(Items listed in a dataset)
# # #
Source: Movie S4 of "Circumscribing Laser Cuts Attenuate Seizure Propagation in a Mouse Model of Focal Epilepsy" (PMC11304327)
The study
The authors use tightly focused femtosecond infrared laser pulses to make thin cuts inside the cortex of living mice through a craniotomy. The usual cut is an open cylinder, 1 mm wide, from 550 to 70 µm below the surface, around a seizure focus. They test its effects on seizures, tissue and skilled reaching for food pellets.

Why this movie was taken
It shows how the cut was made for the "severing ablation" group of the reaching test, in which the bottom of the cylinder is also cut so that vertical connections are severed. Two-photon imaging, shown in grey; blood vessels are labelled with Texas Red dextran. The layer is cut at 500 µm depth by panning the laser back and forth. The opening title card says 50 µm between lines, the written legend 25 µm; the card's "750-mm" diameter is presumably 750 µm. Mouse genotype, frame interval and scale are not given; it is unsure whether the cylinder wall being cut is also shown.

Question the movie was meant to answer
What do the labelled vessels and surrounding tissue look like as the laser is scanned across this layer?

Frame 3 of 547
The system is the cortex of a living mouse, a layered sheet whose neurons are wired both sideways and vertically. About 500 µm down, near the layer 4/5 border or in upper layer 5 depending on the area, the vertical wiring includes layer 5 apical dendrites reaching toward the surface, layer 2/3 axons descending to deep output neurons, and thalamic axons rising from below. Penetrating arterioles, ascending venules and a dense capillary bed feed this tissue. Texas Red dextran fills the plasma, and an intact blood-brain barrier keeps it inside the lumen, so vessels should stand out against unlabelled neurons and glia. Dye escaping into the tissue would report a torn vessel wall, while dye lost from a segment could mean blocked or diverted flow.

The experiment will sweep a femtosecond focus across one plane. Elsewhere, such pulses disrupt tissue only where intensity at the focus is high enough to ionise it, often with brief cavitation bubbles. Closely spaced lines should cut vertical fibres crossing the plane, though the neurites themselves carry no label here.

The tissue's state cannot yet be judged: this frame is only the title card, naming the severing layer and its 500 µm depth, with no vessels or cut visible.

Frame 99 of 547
# # #
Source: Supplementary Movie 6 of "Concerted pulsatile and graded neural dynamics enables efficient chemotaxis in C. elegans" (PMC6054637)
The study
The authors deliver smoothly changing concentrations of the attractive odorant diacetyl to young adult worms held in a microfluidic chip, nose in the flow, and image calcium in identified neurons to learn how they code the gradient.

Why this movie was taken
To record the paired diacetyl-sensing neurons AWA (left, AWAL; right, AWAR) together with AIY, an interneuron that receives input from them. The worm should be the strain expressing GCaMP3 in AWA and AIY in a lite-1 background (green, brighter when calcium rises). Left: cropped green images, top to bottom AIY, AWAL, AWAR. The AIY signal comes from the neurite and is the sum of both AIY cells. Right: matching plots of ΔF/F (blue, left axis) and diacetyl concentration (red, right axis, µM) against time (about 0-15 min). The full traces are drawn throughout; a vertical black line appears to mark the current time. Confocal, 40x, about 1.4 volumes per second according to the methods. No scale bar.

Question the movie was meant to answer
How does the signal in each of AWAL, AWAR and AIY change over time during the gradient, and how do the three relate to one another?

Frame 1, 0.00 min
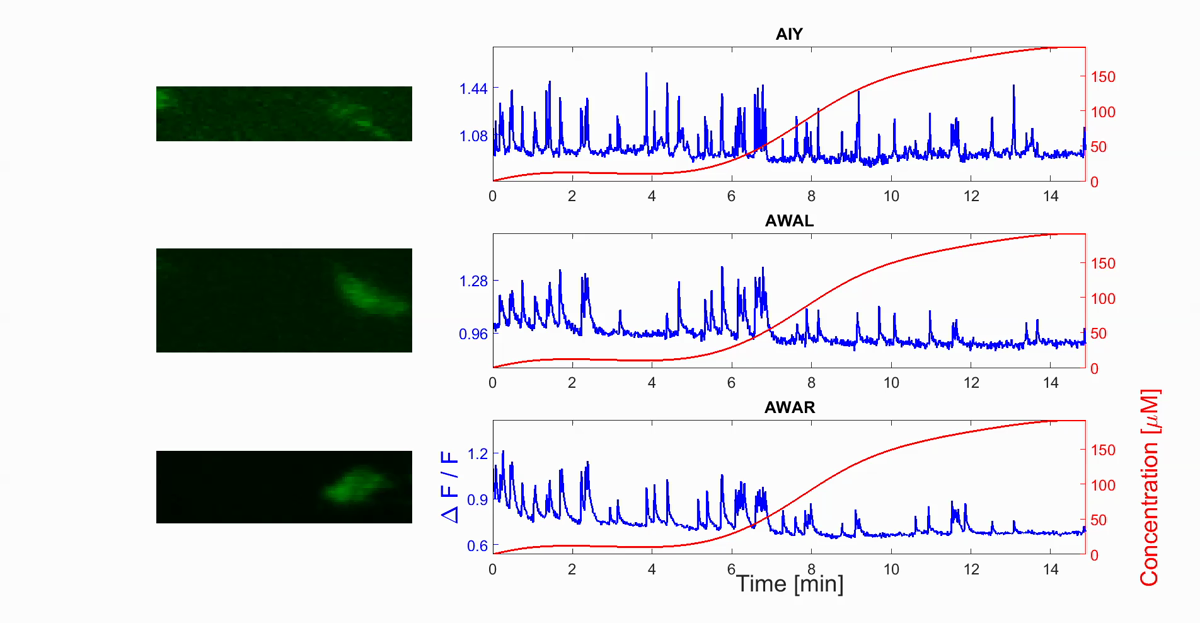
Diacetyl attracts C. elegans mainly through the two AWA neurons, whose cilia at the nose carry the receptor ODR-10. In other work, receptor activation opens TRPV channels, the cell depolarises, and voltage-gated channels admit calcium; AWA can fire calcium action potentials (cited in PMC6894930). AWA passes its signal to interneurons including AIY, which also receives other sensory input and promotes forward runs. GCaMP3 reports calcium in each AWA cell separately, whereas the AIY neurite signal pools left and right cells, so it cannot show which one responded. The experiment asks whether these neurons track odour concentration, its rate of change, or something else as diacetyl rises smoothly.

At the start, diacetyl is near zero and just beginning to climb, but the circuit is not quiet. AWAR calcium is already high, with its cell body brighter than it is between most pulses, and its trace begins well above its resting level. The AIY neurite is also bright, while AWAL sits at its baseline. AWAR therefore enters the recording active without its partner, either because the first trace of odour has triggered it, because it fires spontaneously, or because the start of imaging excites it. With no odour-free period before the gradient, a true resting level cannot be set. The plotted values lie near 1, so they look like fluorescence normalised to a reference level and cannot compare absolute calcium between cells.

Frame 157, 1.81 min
# # #
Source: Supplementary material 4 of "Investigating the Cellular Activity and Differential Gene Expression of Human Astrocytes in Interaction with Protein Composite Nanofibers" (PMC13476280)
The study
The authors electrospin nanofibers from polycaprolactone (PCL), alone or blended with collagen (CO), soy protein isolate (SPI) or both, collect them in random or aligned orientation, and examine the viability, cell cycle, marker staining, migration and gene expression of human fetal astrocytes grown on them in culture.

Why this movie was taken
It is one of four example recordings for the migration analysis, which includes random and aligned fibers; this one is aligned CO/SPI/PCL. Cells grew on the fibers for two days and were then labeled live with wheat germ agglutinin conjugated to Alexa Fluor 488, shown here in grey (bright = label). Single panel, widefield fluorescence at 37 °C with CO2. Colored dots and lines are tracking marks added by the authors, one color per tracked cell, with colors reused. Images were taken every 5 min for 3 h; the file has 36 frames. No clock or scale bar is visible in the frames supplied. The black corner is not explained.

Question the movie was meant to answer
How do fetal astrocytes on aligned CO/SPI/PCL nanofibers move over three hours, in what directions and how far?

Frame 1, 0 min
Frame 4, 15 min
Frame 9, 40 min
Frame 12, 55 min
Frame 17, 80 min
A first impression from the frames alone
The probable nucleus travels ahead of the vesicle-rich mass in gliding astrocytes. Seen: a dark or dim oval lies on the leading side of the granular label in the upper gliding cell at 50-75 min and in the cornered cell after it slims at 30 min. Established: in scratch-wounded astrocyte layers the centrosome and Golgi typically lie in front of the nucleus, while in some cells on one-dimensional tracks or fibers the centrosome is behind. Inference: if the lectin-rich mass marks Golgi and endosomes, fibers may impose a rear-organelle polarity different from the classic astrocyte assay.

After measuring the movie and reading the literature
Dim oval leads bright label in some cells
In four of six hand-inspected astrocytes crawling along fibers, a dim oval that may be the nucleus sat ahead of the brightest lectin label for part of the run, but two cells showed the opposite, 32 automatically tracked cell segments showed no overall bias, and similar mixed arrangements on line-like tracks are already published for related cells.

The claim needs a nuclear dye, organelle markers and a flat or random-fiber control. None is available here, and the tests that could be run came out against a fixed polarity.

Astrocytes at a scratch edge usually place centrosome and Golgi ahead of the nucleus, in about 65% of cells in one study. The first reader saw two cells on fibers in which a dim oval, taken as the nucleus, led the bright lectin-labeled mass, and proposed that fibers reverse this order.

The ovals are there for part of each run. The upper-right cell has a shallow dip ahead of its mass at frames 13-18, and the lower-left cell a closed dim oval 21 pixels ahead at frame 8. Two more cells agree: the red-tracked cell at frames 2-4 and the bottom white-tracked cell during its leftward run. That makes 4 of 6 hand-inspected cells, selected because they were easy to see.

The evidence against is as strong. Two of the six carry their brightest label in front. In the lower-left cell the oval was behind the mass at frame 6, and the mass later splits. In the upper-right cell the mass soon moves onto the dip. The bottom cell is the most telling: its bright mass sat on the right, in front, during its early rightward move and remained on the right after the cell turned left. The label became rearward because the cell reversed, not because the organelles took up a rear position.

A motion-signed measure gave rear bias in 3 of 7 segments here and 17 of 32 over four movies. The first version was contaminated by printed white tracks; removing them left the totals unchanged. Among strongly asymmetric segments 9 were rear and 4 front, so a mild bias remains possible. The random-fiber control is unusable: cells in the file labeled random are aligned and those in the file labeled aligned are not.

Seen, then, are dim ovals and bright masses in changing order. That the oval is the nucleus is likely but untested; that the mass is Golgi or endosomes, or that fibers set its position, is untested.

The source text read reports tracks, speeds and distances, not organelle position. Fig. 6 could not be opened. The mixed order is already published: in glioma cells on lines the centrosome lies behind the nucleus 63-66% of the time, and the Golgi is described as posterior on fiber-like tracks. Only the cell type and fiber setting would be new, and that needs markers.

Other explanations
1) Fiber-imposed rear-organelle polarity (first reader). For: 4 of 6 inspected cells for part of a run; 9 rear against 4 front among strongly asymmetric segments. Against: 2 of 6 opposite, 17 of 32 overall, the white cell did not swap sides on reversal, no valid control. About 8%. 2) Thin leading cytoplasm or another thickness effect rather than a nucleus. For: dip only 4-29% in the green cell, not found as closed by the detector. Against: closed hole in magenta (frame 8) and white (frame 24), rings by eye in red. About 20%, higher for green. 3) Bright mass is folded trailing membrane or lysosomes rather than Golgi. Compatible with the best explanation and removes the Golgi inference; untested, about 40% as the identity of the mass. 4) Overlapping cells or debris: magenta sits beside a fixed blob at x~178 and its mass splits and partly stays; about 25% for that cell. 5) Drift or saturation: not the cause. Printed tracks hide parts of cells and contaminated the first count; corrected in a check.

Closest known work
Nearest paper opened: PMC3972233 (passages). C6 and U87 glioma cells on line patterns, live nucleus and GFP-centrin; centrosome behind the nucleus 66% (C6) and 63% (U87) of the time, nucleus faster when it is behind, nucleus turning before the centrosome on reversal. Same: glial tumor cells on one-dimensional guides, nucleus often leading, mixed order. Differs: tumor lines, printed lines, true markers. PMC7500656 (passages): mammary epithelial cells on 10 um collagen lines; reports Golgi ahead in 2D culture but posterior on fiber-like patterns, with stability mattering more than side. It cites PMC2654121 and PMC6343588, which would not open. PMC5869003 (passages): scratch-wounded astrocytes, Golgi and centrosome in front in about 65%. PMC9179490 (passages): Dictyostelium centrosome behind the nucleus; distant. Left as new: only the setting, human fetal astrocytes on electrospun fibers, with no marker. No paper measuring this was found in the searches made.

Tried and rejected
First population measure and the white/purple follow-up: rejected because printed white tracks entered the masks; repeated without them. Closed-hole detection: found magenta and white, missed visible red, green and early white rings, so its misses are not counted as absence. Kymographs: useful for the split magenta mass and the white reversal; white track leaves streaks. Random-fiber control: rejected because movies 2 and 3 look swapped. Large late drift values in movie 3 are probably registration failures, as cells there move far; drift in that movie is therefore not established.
# # #
| PROBLEM |
Which lines of the records hold the string "Supplementary"? Copy each one.

| RESULT OF THE EXERCISE |
Source: Supplementary Movie 6 of "Concerted pulsatile and graded neural dynamics enables efficient chemotaxis in C. elegans" (PMC6054637)
Source: Supplementary material 4 of "Investigating the Cellular Activity and Differential Gene Expression of Human Astrocytes in Interaction with Protein Composite Nanofibers" (PMC13476280)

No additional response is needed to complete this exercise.